Chicago-area hospitals have merger fever. Is it good for patients?
Chicago Tribune
By Lisa Schencker
October 25, 2017
Chicago-area health systems have merger fever, excitedly scooping up hospitals and joining forces in what they say is an effort to improve patient care and lower industry costs.
But is it good for consumers’ care or pocketbooks? Not always, according to research and real-life examples.
The list of Chicago-area hospitals teaming up with one another is ever-expanding. Just this month, Loyola Medicine announced plans to buy MacNeal Hospital in Berwyn and Rush said it would acquire Little Company of Mary Hospital and Health Care Centers.
Presence Health agreed in August to become part of Amita Health. University of Chicago Medicine finalized its merger last year with Ingalls Health System. Northwestern Medicine is still in talks to add Centegra Health System in the northwest suburbs.
Illinois, in fact, was among the top three states in the year’s third quarter for hospital deal announcements, along with New York and Pennsylvania, according to Skokie-based advisory and consulting firm Kaufman, Hall and Associates. Each had three transactions.
In Illinois, the leaders of Loyola, Rush, Northwestern, Amita and University of Chicago Medicine have all said acquiring more hospitals will help them improve patient care by giving more people in the acquired hospitals’ communities access to their services and, in some cases, lowering costs for the hospitals.
“I don’t see this as anything but a win for consumers,” said Amita President and CEO Mark Frey, in August, of Ascension’s plans to acquire the Presence hospitals, making them part of the Amita system.

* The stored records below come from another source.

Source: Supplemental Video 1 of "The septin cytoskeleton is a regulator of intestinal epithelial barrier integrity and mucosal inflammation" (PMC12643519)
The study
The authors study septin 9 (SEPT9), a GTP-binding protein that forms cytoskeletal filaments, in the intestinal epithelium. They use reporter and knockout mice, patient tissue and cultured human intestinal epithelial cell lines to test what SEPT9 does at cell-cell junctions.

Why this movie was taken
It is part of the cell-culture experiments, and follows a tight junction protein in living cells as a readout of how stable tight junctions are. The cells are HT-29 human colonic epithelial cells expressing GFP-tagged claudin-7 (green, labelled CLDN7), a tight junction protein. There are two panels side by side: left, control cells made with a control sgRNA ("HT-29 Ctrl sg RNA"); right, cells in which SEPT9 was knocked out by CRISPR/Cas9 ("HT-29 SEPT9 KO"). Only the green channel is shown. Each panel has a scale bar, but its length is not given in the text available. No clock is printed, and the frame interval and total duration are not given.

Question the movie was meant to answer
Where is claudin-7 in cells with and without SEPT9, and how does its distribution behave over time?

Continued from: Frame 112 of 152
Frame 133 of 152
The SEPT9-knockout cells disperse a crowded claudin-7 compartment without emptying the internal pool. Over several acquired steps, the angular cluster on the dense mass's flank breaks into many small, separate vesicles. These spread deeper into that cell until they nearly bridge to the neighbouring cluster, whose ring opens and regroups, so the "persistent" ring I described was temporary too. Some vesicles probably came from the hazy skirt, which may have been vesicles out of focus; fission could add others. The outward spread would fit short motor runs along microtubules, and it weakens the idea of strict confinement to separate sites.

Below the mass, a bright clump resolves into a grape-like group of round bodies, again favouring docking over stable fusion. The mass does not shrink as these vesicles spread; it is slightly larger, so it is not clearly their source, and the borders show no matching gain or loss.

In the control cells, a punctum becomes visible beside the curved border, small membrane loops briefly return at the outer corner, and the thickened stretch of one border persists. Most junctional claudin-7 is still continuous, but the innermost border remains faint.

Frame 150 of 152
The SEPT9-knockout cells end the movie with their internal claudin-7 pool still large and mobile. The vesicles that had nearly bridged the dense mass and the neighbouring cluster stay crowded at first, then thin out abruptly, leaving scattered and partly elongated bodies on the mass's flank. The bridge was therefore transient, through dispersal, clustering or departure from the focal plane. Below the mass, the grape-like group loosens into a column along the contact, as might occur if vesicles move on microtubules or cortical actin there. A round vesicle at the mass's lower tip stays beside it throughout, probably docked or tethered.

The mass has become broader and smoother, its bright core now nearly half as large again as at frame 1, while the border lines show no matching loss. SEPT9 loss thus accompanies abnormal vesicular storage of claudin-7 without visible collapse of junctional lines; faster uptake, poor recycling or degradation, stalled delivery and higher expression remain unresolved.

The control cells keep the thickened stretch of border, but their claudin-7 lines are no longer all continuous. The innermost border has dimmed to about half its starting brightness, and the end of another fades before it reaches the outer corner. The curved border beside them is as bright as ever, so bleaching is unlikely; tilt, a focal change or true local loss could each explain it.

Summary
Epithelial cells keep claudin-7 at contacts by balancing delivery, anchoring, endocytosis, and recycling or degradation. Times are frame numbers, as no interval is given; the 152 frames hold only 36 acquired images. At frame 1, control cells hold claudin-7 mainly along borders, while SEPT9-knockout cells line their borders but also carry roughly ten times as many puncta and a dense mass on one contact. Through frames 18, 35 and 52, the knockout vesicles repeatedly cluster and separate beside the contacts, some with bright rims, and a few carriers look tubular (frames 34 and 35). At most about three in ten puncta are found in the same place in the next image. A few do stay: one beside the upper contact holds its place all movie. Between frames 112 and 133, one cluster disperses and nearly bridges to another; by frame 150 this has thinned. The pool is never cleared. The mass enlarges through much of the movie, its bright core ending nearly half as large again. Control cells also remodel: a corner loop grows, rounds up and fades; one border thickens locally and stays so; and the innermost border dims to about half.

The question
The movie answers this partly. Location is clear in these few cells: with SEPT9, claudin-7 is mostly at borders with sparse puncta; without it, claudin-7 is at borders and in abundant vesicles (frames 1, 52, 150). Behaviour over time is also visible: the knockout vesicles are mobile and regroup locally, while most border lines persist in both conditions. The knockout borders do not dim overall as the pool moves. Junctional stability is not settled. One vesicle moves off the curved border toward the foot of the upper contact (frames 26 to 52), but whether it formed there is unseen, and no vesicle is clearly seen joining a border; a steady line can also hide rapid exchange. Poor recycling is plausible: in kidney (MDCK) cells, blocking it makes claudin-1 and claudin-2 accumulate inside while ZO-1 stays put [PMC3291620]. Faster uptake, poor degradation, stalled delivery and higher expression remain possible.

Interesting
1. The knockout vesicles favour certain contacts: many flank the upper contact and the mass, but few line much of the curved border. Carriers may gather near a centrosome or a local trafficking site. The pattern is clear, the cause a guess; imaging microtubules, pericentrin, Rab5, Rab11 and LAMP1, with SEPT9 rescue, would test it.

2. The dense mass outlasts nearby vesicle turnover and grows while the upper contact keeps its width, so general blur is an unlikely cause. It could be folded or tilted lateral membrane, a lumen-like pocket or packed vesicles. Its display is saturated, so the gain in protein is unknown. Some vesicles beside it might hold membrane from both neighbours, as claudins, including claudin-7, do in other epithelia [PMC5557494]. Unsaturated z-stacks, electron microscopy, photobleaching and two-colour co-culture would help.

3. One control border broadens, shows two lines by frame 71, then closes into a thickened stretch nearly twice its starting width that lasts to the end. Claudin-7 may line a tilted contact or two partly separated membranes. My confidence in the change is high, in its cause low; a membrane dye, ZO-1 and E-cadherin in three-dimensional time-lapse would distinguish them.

But data show that hospital consolidations don’t always lead to lower prices or better care.
In some cases, mergers might financially stabilize hospitals so they can better serve their communities, said Martin Gaynor, a professor economics and health policy at Carnegie Mellon University. Presence and Little Company of Mary, for example, had faced financial struggles before they agreed to be acquired.
But generally, hospital consolidation results in higher prices for insurance companies, and those costs can be passed along to consumers through higher premiums and other payments, said Gaynor, who wrote, with a co-author, a 2012 review of studies on the issue, published by the Robert Wood Johnson Foundation. Insurers could pass those costs onto employers, which could affect wages or lead to higher premiums or skimpier benefits for workers.

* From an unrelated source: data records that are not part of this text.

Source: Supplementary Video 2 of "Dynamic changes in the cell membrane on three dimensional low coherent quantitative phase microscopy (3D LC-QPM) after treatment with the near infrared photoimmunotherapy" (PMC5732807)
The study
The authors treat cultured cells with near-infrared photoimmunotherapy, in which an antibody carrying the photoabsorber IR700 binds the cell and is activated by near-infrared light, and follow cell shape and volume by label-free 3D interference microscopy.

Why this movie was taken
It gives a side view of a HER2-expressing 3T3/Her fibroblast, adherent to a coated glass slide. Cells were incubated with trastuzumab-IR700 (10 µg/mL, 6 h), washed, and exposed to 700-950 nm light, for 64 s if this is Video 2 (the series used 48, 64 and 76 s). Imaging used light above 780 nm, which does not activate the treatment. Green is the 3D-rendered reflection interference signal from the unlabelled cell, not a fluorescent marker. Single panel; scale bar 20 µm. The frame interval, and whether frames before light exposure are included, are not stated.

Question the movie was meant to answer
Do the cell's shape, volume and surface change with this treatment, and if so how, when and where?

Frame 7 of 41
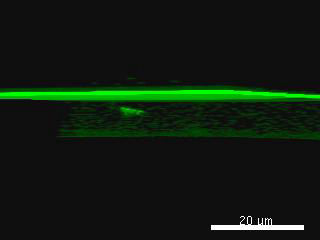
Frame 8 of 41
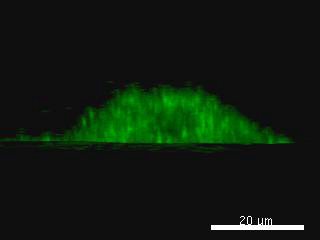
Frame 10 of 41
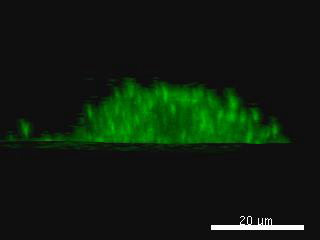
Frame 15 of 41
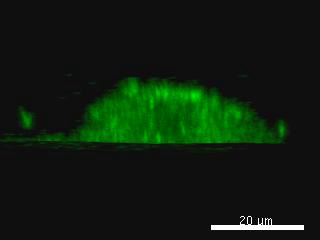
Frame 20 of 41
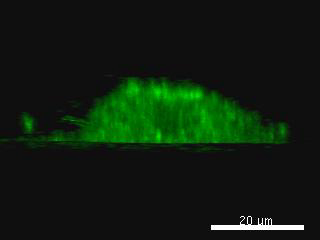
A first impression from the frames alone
Organelle-scale motion runs down gradually after the swelling, over many frames. Frames show: the grains are redrawn almost every frame in 1-4, still change in 8-11, and from about 17-22 the same reflectors hold their positions to the end. Earlier notes report frame-to-frame core similarity rising from about 0.45 to 0.8 and then 0.93, with slide reflections no steadier. Knowledge: such fluctuations depend partly on motors and ATP. Inference: interior arrest lags the main swelling, so it could act as a label-free clock for loss of energy, cytoskeletal failure, or gelation of cytoplasm after ion entry. The staged slowing suggests a process such as ATP run-down or calcium-driven crosslinking, not instant fixation.

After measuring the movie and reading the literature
Cell interior stills minutes after swelling ends
In all three light-treated cells filmed, the structures inside kept shifting for minutes after the cell stopped swelling and only gradually settled into a nearly fixed pattern; why they settle was not tested.

What is missing comes first: no unlit or fixed cell was filmed and there are only three or four baseline frames, so the cause is untested and spontaneous quieting is not formally excluded.

What is seen is solid. The first reader thought that the grains inside this cell go on changing after it swells and then come to rest. I compared the fine core pattern between neighbouring frames. Before light most of it is redrawn (correlation 0.39, 0.27, 0.06). After light the similarity climbs from 0.50 to 0.85 over frames 8-20 and stays near 0.86. At about 25 s per frame, inferred from the timed panels, the outline settles in 50-100 s but the interior only at 270-390 s. In 3 of 3 cells, one per dose, the similarity keeps rising after the outline is flat, wherever the box is placed.

Whole-cell deformation, weak signal and slide instability do not produce this. Sudden arrest fits worse than a gradual rise in all three cells, though in this movie two steps fit almost as well as a smooth curve.

Several results narrow the claim. The 48 s cell is more restless just after light than before, so only 2 of 3 cells are quieter at once. Similarity over three frames dips in all three after the outline shrinks slightly. The slide image in this movie changes across the light gap, so its before/after jump is weak evidence; the 76 s movie is cleaner (0.12 before, 0.49 just after, 0.84 late). The pattern is not truly held to the end: frame 23 correlates 0.49 with the last frame. There is no dose law.

The likeliest reading is that active stirring fails with the membrane and the leaking remains then relax and settle. Energy loss, crosslinking and passive settling are not separated. A 'label-free clock' is therefore an idea, not a finding.

The source paper reports volume, rupture time and rupture site, and no internal motion, in its text, Figures 1-3 or supplement. The principle is known: dynamic OCT reads falling fluctuation as cell death over hours in spheroids (also 24, 33). What is left as new is the minutes-long time course in three photoimmunotherapy-treated cells and its lag behind swelling. The decisive test is the same measurement in unlit, fixed and detergent-opened cells, with an ATP sensor and an impermeant dye alongside.

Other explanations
1. End of swelling alone: adds to the first 100 s in main (flow 0.4-1.5 px/frame), but C1 and C3 rise after area is flat in 3 of 3 and registration gains nothing. About 10% as the whole cause. Slow internal deformation too fine for registration is not excluded; it belongs to the relaxation reading.
2. Scan, averaging or rendering changed at the light gap: real concern for main before/after (slide changes), not for the continuous rise after frame 8 or for the 76 s cell. About 7%.
3. Spontaneous quieting of any observed cell: not formally excluded, no unlit movie. Baselines show no quieting (0.39, 0.27, 0.06; 0.12, 0.14, 0.11; 0.52, 0.43) but are only 3-4 frames. About 8%.
4. Gelation or calcium crosslinking as the dominant cause: compatible, untested; continuing slow drift argues mildly against a firm gel. About 15%.
5. Instant fixation by light: rejected in 3 of 3 (single step loses).

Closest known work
Nearest: PMC8606131 (opened): dynamic OCT of tumour spheroids; low fluctuation and slow decorrelation read as necrosis, spreading over 20 h. Same principle; differs in tissue versus single cell, hours versus minutes, drug or starvation versus photoimmunotherapy.
PMC13139614 (opened): dynamic OCT shows drug effects before volume changes; low-dynamics regions matched propidium iodide in its earlier work. Here the order is reversed: volume first, stillness later.
PMC10918170 (opened): review; fluctuations partly ATP-dependent, fall with a glycolysis inhibitor, used for viability.
PMC12384366 (opened): full-field OCT of single HeLa cells in ethanol necrosis over minutes; shape, leakage, adhesion; fluctuation imaging named as future work.
PMC13184561 (opened): timing of swelling and rupture after photoimmunotherapy; no internal motion in the passages retrieved.
PMC10505213, PMC10858208 (not opened): spheroid drug response by decorrelation.
Left as new: the minutes-scale time course in single photoimmunotherapy-treated cells, and its lag behind swelling, in three cells.

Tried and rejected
Local registration (no gain). Loss of signal or texture (flat). Single step (loses in 3 of 3); two steps not clearly rejected in main. Depth order: none consistent in main and 76 s; lowest third later in the 48 s cell, possibly slide glare. Dose ordering: tau 295, 131, 183 s is not monotonic, intervals overlap, one cell each; dropped. Uncorrected 48 s baseline (0.77-0.85) was inflated by static haze, so row means were removed; even uncorrected, it dips after light (0.73). Slide as control: saturated static line in the 48 s movie (1.0 throughout), one 76 s strip erratic, other strips steady.

When hospitals merge in markets that already have few competitors, prices can increase by more than 20 percent, according to Gaynor’s review.
“That is the story that plays out over and over and over again in the data,” said Amanda Starc, an associate professor at Northwestern University’s Kellogg School of Management.
The Chicago area already has seen a case of increased prices after a hospital merger.
In 2007, seven years after NorthShore University HealthSystem (then called Evanston Northwestern Healthcare) acquired Highland Park Hospital, the Federal Trade Commission ruled the deal was anti-competitive and resulted in higher prices for insurers and consumers. But the FTC allowed NorthShore to keep the hospital as long as it accepted guidelines in negotiating contracts with health insurance companies.
Some hospital systems, like those in the Chicago area, may now be setting their sights on suburban, community hospitals in hopes of avoiding heavy antitrust scrutiny, Starc said.
They may be trying to avoid a situation like the one Advocate Health Care and NorthShore recently faced when they tried to merge. Earlier this year, the two systems walked away from plans to unite after a federal judge ruled in favor of the FTC, which challenged the deal. The FTC alleged the merger would have reduced competition in the northern suburbs because the systems had geographically overlapping hospitals. That, the FTC said, would have led to higher prices for health care and lower incentives to improve the quality of care.